▶ [EXTRACTED DATA]

·····

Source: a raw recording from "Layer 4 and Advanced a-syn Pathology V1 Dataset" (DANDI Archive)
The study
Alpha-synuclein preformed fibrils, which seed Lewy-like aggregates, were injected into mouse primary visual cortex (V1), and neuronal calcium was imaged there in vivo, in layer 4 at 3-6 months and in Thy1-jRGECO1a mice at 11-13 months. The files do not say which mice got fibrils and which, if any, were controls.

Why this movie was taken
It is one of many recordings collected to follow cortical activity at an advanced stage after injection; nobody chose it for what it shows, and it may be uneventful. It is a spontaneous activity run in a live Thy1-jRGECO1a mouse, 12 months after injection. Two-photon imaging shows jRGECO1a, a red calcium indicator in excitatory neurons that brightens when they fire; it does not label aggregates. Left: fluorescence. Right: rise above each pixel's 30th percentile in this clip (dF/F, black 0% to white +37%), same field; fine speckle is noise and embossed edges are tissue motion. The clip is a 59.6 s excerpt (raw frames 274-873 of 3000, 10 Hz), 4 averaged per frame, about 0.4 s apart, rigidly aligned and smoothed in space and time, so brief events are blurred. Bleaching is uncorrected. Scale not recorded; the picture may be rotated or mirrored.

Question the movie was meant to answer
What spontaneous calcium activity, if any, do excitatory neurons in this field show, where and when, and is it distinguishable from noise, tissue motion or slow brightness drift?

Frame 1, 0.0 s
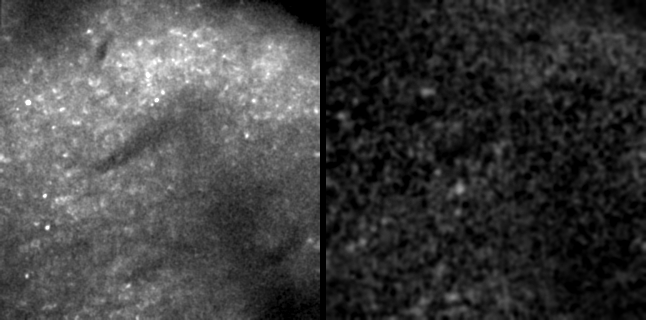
Excitatory neurons of mouse primary visual cortex fill this field, their processes packed into a bright, grainy neuropil. When such a neuron fires, voltage-gated channels admit calcium, which binds the calmodulin part of jRGECO1a and makes it fluoresce more; pumps and buffers then clear the calcium over a fraction of a second or longer. Without a stimulus, recurrent cortical and thalamic input normally still drives sparse firing in single cells and shared waves of activity across the neuropil. The experiment asks how much of this persists a year after fibril injection, though this animal's treatment is not stated and aggregates are not labelled.

At this moment the network is mostly quiet: dF/F sits close to baseline, with only a few small, weak spots that could be active somata or processes, or noise. Later frames must show whether they rise and decay as calcium transients do. The dark oblique band is probably a blood vessel, which lacks indicator and shadows tissue beneath it. The compact bright puncta in the raw fluorescence stay inconspicuous in dF/F, so their brightness does not mean firing; they may be indicator trapped in lysosomes, known for jRGECO1a, or age-related lipofuscin.

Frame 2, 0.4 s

·····

▶ [WHAT YOU ARE ASKED TO DO] Write out each entry word for word, images excluded.

▶ [WRITTEN RESPONSE]
Source: a raw recording from "Layer 4 and Advanced a-syn Pathology V1 Dataset" (DANDI Archive)
The study
Alpha-synuclein preformed fibrils, which seed Lewy-like aggregates, were injected into mouse primary visual cortex (V1), and neuronal calcium was imaged there in vivo, in layer 4 at 3-6 months and in Thy1-jRGECO1a mice at 11-13 months. The files do not say which mice got fibrils and which, if any, were controls.

Why this movie was taken
It is one of many recordings collected to follow cortical activity at an advanced stage after injection; nobody chose it for what it shows, and it may be uneventful. It is a spontaneous activity run in a live Thy1-jRGECO1a mouse, 12 months after injection. Two-photon imaging shows jRGECO1a, a red calcium indicator in excitatory neurons that brightens when they fire; it does not label aggregates. Left: fluorescence. Right: rise above each pixel's 30th percentile in this clip (dF/F, black 0% to white +37%), same field; fine speckle is noise and embossed edges are tissue motion. The clip is a 59.6 s excerpt (raw frames 274-873 of 3000, 10 Hz), 4 averaged per frame, about 0.4 s apart, rigidly aligned and smoothed in space and time, so brief events are blurred. Bleaching is uncorrected. Scale not recorded; the picture may be rotated or mirrored.

Question the movie was meant to answer
What spontaneous calcium activity, if any, do excitatory neurons in this field show, where and when, and is it distinguishable from noise, tissue motion or slow brightness drift?

Frame 1, 0.0 s
Excitatory neurons of mouse primary visual cortex fill this field, their processes packed into a bright, grainy neuropil. When such a neuron fires, voltage-gated channels admit calcium, which binds the calmodulin part of jRGECO1a and makes it fluoresce more; pumps and buffers then clear the calcium over a fraction of a second or longer. Without a stimulus, recurrent cortical and thalamic input normally still drives sparse firing in single cells and shared waves of activity across the neuropil. The experiment asks how much of this persists a year after fibril injection, though this animal's treatment is not stated and aggregates are not labelled.

At this moment the network is mostly quiet: dF/F sits close to baseline, with only a few small, weak spots that could be active somata or processes, or noise. Later frames must show whether they rise and decay as calcium transients do. The dark oblique band is probably a blood vessel, which lacks indicator and shadows tissue beneath it. The compact bright puncta in the raw fluorescence stay inconspicuous in dF/F, so their brightness does not mean firing; they may be indicator trapped in lysosomes, known for jRGECO1a, or age-related lipofuscin.

Frame 2, 0.4 s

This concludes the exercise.